Work request => Which lines of the records contain the word "movie"? Copy each one.

******

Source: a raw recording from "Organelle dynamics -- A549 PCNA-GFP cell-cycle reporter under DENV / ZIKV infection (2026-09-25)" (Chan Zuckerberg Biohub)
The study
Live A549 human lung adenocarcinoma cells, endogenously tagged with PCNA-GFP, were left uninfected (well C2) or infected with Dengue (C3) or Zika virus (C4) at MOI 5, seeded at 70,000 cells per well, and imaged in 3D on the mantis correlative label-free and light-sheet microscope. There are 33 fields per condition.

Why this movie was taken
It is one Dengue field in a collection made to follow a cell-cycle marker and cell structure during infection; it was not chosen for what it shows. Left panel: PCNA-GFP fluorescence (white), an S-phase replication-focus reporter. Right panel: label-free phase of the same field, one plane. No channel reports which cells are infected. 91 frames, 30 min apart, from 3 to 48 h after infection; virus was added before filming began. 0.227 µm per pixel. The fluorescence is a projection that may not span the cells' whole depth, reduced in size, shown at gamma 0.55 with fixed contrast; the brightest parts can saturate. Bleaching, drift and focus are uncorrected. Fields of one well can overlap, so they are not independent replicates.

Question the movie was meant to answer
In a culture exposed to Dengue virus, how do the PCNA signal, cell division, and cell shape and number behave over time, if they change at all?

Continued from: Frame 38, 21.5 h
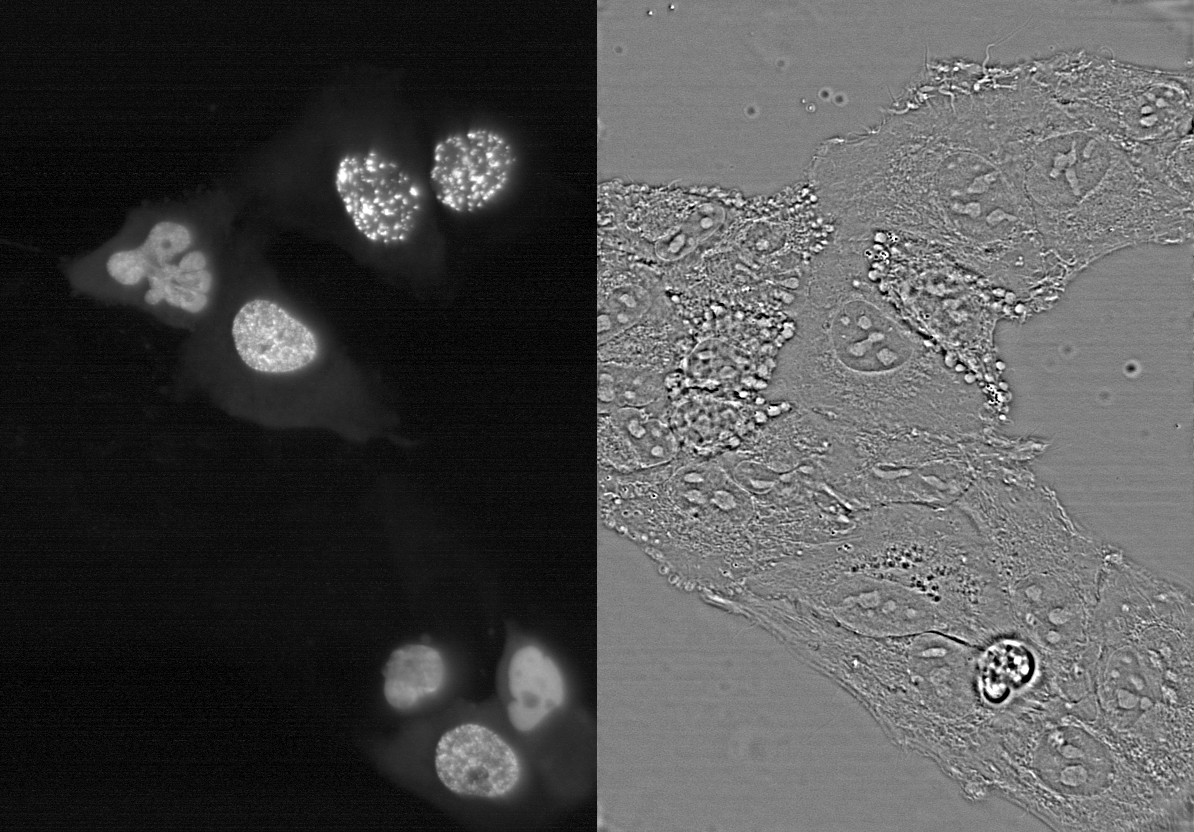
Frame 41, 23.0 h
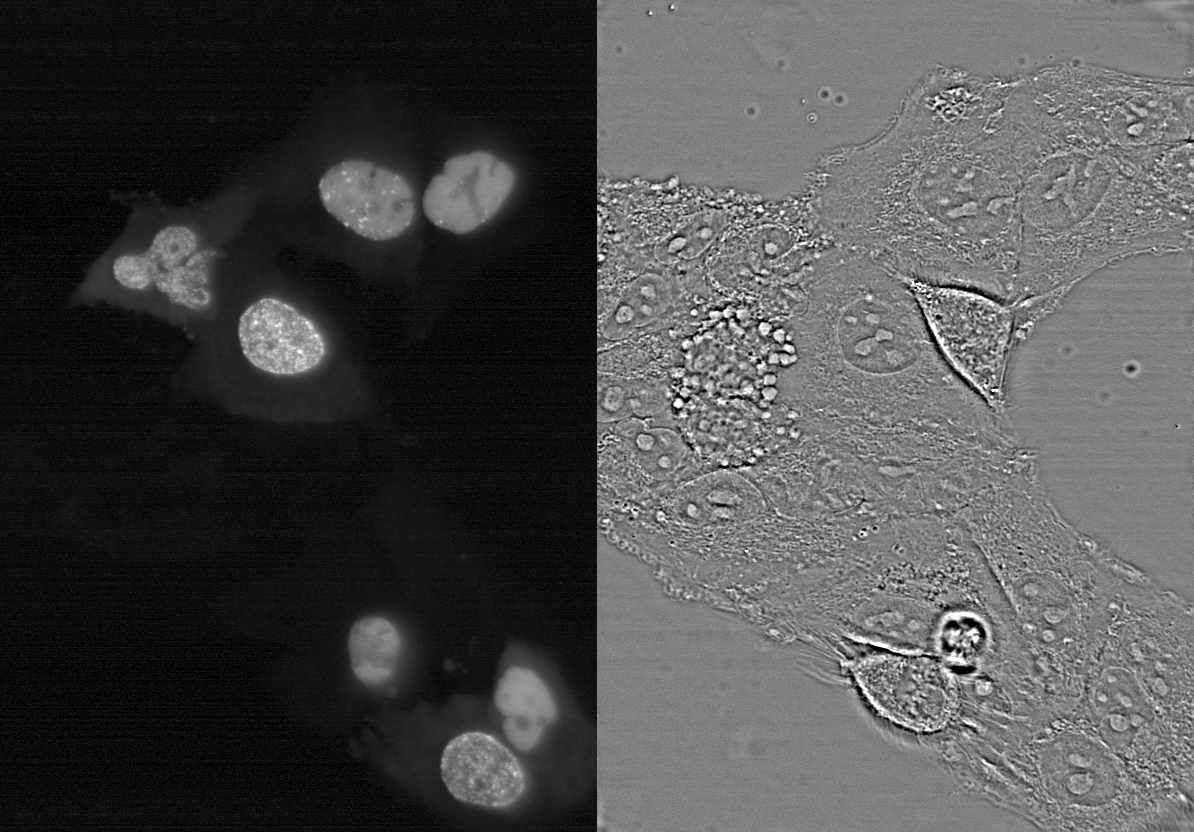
Both upper cells approach or reach the end of S phase, so their replication was not blocked. As late DNA is copied, PCNA unloads within about 30 min in each: the left nucleus loses most bright foci by 22.0 h, the right by 22.5 h. The right nucleus is then even, fitting G2 after about 16 h of S phase, close to the 14 to 15 h of uninfected cells in this experiment. The left, replicating since 3 h, still holds several bright foci on an even background after at least 19 h, so its S phase is long and perhaps unfinished.

The lobed daughter's PCNA turns grainy and rimmed again, which argues against a finished S phase; replication probably paused or became hard to resolve. Its sister shows a stronger rim, fitting mid S.

The dying daughter becomes smoother, still holding PCNA beside small PCNA-bearing bodies, probably apoptotic fragments. An untagged cell beside it, its nucleoli fading by 22.5 h, abruptly rounds on retraction fibres at 23.0 h, probably entering mitosis. The long-contracted neighbour loses its blebs and becomes compact, for unclear reasons. The left blebbing mass has not flattened, but a boundary still divides it into two cells.

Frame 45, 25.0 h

******

Solution to this task =>
Why this movie was taken
Question the movie was meant to answer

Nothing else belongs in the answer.